(Beginning of RECORDED INFORMATION)
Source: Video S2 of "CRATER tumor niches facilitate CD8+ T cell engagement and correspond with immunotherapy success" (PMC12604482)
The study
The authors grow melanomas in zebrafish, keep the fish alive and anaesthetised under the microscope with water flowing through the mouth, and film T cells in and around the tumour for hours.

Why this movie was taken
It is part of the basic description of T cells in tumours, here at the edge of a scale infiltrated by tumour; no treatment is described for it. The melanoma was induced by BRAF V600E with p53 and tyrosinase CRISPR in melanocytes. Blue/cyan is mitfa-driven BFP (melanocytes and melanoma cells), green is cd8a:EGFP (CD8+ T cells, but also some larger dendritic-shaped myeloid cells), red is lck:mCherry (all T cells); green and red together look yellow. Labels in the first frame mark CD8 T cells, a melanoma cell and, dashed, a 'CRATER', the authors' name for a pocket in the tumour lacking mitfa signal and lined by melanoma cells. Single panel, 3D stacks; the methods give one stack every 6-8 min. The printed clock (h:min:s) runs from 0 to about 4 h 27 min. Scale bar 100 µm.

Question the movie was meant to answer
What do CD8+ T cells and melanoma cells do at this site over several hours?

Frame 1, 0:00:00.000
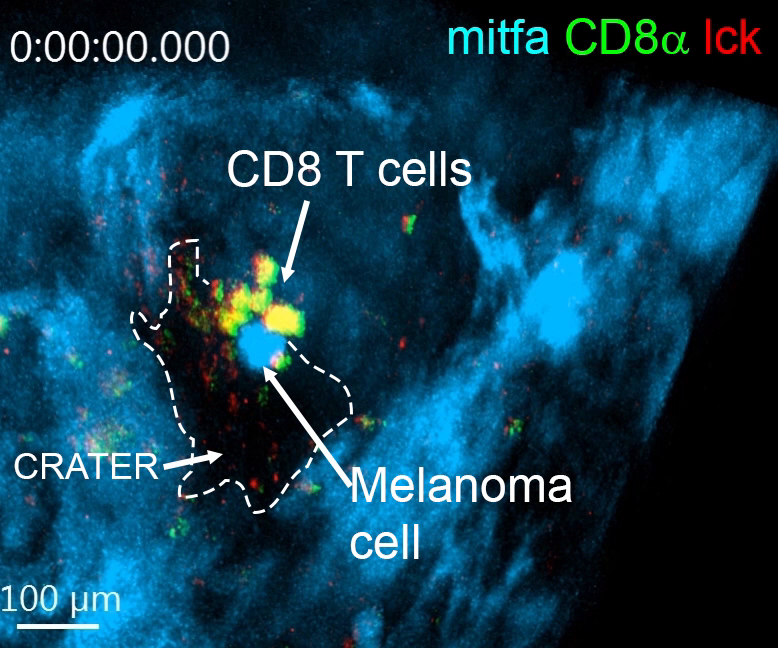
A melanoma driven by BRAF V600E is growing in the skin of a live zebrafish, and CD8+ T cells have already gathered against one of its cells at the edge of an infiltrated scale. The mitfa reporter marks pigment-lineage and tumour cells, which form a broad, uneven sheet around a crater, a pocket almost empty of mitfa signal. Cells positive for both cd8a and lck cluster at the crater's upper margin, pressed against a rounded, strongly mitfa-positive melanoma cell, with another small cell on its opposite side. The brightest body is 30-40 µm across. Lone T cells nearby also span about 20 µm, large for fish lymphocytes, so glare or the printed scale probably enlarges every cell and this body may be only a few packed T cells. Fainter lck and cd8a specks lie within the crater, and few T cells are scattered through the surrounding tumour.

In other systems, a CD8+ T cell scans MHC class I for antigen, stops when its receptor is engaged, and kills by releasing perforin and granzymes, often over repeated contacts (PMC8410835). Clustering here fits antigen recognition, but chemokine attraction or confinement could also produce it, and contact alone does not show killing. The following hours can test whether the T cells stay or move on, and whether this melanoma cell keeps its shape and mitfa signal, moves away or breaks up.

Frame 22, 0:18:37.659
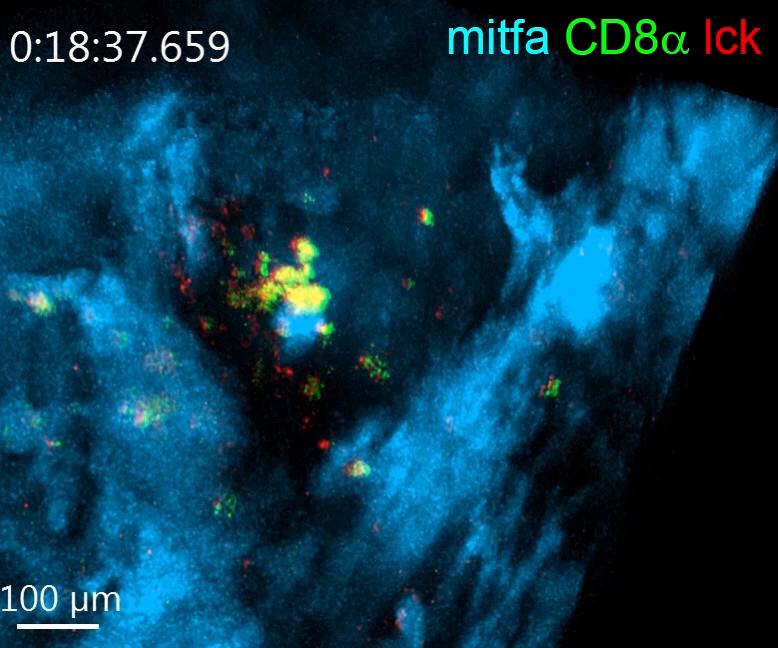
CD8+ T cells hold on to this melanoma cell through the first 19 minutes and become more closely apposed to it, which fits sustained engagement better than brief scanning. Although the whole tissue drifts, the cd8a and lck double-positive cluster moves with its target, and its largest body shifts from the melanoma cell's shoulder to across its upper face. The small T cell on the flank stays attached, and another small body with T-cell signal appears on the opposite side from about 12 minutes.

The mitfa-positive cell looks smaller, with a weaker, less regular lower edge in the last stack. It could be contracting or starting to be damaged, but overlying T cells or a focus change could look the same; it has not broken up.

Relative to the tissue, a cd8a-positive cell near the crater's rim seems to have moved roughly 60 µm toward the target, about 3 µm/min if it is the same cell. Recruitment by a local chemokine is possible, but one track cannot separate it from random crawling.

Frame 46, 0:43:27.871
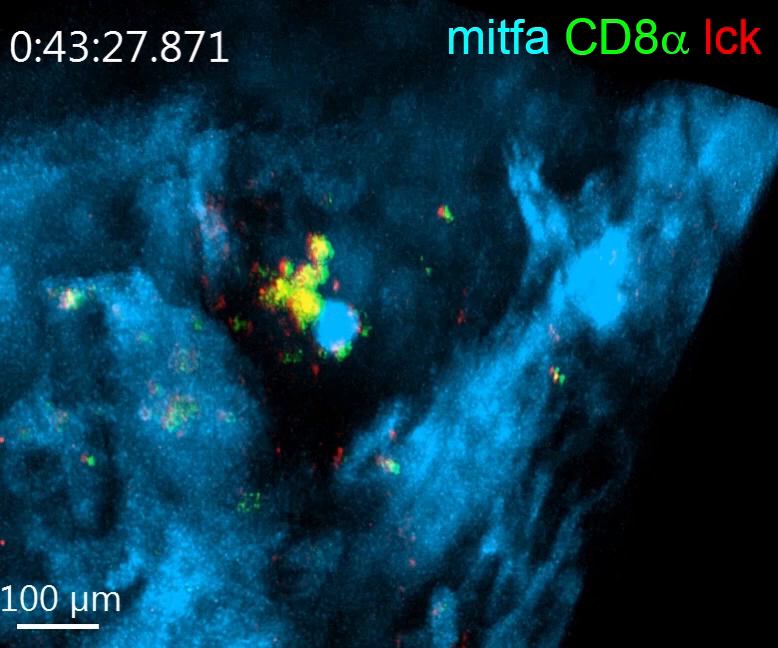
The T cells keep hold of this melanoma cell but rearrange around it, suggesting mobile contacts rather than one fixed synapse. The main cd8a and lck double-positive cluster shifts from across the target's upper face to its shoulder, while a small T cell flattens along the opposite flank by 31 minutes. By 37 minutes a double-positive body sits under the target; it may be that cell having crawled round, or a faint neighbour that moved in.

The cd8a-positive cell that had left the crater's rim keeps coming. About 100 µm from the target's centre at 19 minutes, it closes in and reaches the flank by 43 minutes, still at roughly 3 µm/min. One cell holding its course over about 130 µm for more than half an hour makes local attraction more plausible than its first steps did, but it remains a single track, and a persistent random crawl could bring it there.

The uncovered melanoma cell is about 55-60 µm across, smooth, round and strongly mitfa-positive, so its earlier apparent shrinkage was probably overlying T cells or focus. Its BFP argues against gross membrane rupture so far, but the signal is saturated, so partial loss would be hidden, and sublethal injury would be invisible with these reporters.

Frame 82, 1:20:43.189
(End of RECORDED INFORMATION)
■ **WHAT YOU NEED TO DO**
Check every line of the data for the string "than". Give the number of lines that have it, and only that.

■ **SOLUTION FOR THIS PROBLEM**
3